Joy - Alles außer gewöhnlich

Joy - Alles außer gewöhnlich





Bist du hart genug?

Vater Rudy (Robert De Niro) ist wieder zu Hause, denn seine bisherige Lebensabschnittspartnerin kann nichts mehr mit ihm anfangen. Frustriert zerschlägt der Alte Porzellan. Tochter Joy (Jennifer Lawrence) kehrt die Scherben zusammen, kommt zu spät zur Arbeit und verliert ihren Job an einer Airline-Rezeption. Auf der Jacht von Rudys Neuer fällt Joy ein Rotweinglas aufs Deck. Während die anderen feiern, wischt sie auf und holt sich blutige Hände. Da kommt ihr die Idee für den magischen Wischmop. Wie schwer sich dennoch die Verpuppung vom Familienfaktotum zur Businessfrau gestaltet, zeichnet David O. Russells "Joy - Alles außer gewöhnlich" nach einer wahren Geschichte meist schonungslos und schließlich kitschig nach.

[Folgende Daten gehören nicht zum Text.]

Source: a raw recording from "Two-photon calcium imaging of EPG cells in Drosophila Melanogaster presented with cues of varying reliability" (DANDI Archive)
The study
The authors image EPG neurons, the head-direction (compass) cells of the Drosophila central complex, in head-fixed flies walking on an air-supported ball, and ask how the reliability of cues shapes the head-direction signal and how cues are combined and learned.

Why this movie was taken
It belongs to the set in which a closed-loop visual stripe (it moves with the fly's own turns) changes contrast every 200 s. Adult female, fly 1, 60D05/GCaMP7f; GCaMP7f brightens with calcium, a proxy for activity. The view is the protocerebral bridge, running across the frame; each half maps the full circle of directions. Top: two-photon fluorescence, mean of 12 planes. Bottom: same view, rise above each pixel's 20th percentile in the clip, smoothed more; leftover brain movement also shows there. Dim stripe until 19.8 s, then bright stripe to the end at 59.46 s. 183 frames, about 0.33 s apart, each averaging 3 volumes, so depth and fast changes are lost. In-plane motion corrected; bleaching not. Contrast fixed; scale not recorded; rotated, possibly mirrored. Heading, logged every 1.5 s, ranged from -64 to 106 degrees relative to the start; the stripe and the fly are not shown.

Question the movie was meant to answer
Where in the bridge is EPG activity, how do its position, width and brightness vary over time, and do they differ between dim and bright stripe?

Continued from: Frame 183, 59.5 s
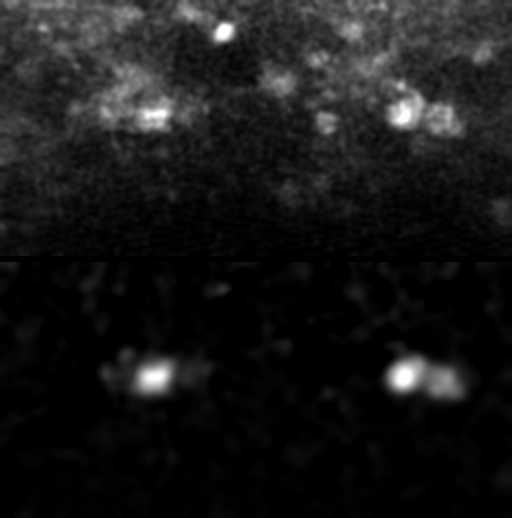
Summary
EPG neurons hold one heading estimate as an activity bump in the ellipsoid body, and their axons copy it into both halves of the protocerebral bridge. In other work, recurrent excitation and broad inhibition keep the bump compact, PEN neurons rotate it during turns, and ring neurons tie it to landmarks.

Here the two copies moved together almost throughout, as one rotating bump should. Their mean angular difference was about 24 degrees, close to the 22.5 degrees expected because neighbouring ellipsoid body wedges project to opposite halves (PMC9477501). Under the dim stripe, the bump rotated at 1–2 s, reached the cut ends of the bridge at 3.6–5.9 s, returned by 9.8 s, held from 10.1 to 11.4 s, then swung back and forth. Under the bright stripe, from 19.8 s, the swings continued. The bump flattened at 28.4–28.7 s, was strong again by 29.1 s, swept a wide arc at 32.0–35.9 s and shifted about 115 degrees at 47.4–48.4 s. It was nearly still at the end, with about one bright glomerulus on the left and two on the right. Most of this movement followed the fly's turns: bump position and logged heading correlate at about 0.8 in strength, with a gain near one and a lag of about 0.25 s.

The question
The movie answers this partly. Position is clear: activity occupies matched patches in both halves, mostly in the middle glomeruli, and often moves by one to three glomeruli within a second or two, with the fly's heading. Width is usually two to three glomeruli per side, reaching four or more around fast shifts (18.3, 49.7 s). Brightness varies, with dips at 3.3–4.9, 28.4–28.7 and 51.6–52.9 s.

Dim and bright periods show no obvious difference once the first 10 s are set aside. Peak strength then differs by about 3%, and width at half maximum averages 2.3 right glomeruli under the dim stripe and 2.1 under the bright one. The offset between bump and heading is also about equally steady in both. It looks less steady in the dim period as a whole only because of the first 10 s. A modest effect cannot be excluded, because the periods are short and unequal, bleaching is uncorrected, brightness depends partly on position and heading is logged only every 1.5 s. In closed loop, vision and self-motion agree, so good tracking does not show which of them anchors the bump.

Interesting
1. The bump briefly flattens twice, at 3.3–4.2 s under the dim stripe and at 28.4–28.7 s under the bright one, when nearly every glomerulus is weakly active. The second time it sat far from the cut ends, so weak labelling there cannot be the cause, and it re-formed within about one glomerulus. This could be a fast sweep smeared by slow calcium, or a real lapse in the recurrent activity. Confidence in the flattening is high, in its cause low. Test: examine single volumes with ball velocity at full rate, and image the ellipsoid body.

2. The bump often steps back within about 0.3–0.7 s during a sweep (14.4, 17.6–18.0, 36.6, 46.4, 52.6 s), under both contrasts. These could be real counter-turns or instability of the estimate; the heading log is too sparse to tell. Confidence in the steps is fairly high, because glomeruli rebrighten. Test: align them with turning velocity at full frame rate, and image PEN neurons.

3. The offset between bump and heading differed by roughly 40–60 degrees before about 9 s from its later value, then shifted by about 12 s, all under the dim stripe. This helps explain why the bump covered more of the circle than the 170 degrees of logged heading, with any gain slightly above one adding to it. A dim cue may let the estimate drift and then be corrected, but one shift is no proof. Confidence in the shift is moderate, in its cause low. Test: compare offset with full-rate heading across many dim and bright blocks.

Dass sich der Film einer mutigen und innovativen Frau widmet, wie die Schriftbilder nach dem Vorspann verkünden, geht zunächst in den Wimmelbildern des Anfangs unter. Hochtalentiert hat Joy als kleines Mädchen (Isabella Crovetti-Cramp) Figuren aus Papier gebastelt, die Papa Rudy kaputt machte, weil so ein Quatsch für die Tochter eines Werkstattbesitzers nicht in Frage kam. Mutter Terry (Virginia Madsen) liegt bloß auf dem Bett und guckt Soap Operas. Jahre später sorgt die jetzt erwachsene, aber immer noch junge Joy für das Einkommen, zieht zwei Kinder auf, beherbergt im Keller ihren Ex-Mann Tony (Édgar Ramírez) und reibt sich auch sonst für die Familie auf, ohne die geringste Achtung zu erfahren. Außer von Oma Mimi (Diane Ladd). Doch verheißt es nicht ein schlimmes Ende, wenn eine Großmutter aus dem Off das Leben ihrer Enkelin erzählt?

Regisseur und Autor David O. Russell reizt das Spiel mit der Wahrscheinlichkeit des Scheiterns und der Unwahrscheinlichkeit des Erfolgs seiner Heldin weidlich aus. Die blutigen Hände sind eine harte Realität, die Joy nur durch einen Albtraum überwinden kann: Darin hält ihr das kleine Mädchen, das sie einmal war, vor, ihr Potenzial nicht zu nutzen. Um ihr Leben zu ändern, muss Joy zu dem werden, was sie ist. Aber wer ist Joy eigentlich? Eine hervorragende Erfinderin, die mit einem flexiblen, superaufsaugenden Wischmop Millionen Hausfrauen glücklich machen wird? Oder eine Versagerin, wie Rudy seufzend meint, während seine reiche Freundin Trudy (Isabella Rossellini) Joy nachsagt, fürs Geschäft nicht hart genug zu sein?

Für den Auftritt beim Shoppingsender QVC zieht Joy das aufoktroyierte kleine Schwarze aus und ihre Jeans mit darüberhängender weißer Bluse wieder an. "Das bin ich", erklärt sie entschieden dem völlig entgeisterten Geschäftsführer Neil Walker (Bradley Cooper). Obwohl der Ausflug in den Verkauf per TV beträchtliche Filmzeit beansprucht, will Russell in dieser Art von Showbusiness doch noch nicht die Selbstfindung für Joy sehen. Die ersten verkauften Mops bringen überraschende wirtschaftliche Probleme, ein womöglich ruinöser Patentstreit entbrennt, und die familiäre Unterdrückungsmaschine arbeitet wieder gegen Joy. Alles ist wie auf Anfang gesetzt, als Joy vergeblich ihren Mop in den Läden lancieren will.

Dass im Geschäft nichts endgültig erreicht, sondern alles immer wieder von Neuem zu erringen ist, zeigt der Film glänzend. Damit Joy der Herausforderung gewachsen ist, lässt Jennifer Lawrence sie zwar weinen, aber auch einen eisenharten Blick annehmen und leicht breitbeinig stehen in schwarzblauer Lederjacke, schwarzem Hemd und blauen Jeans, die Hände bereit, imaginäre Colts zu ziehen. So viel Kino hätte genügt. Auf die religiöse Überhöhung am Schluss hingegen ließe sich gut verzichten.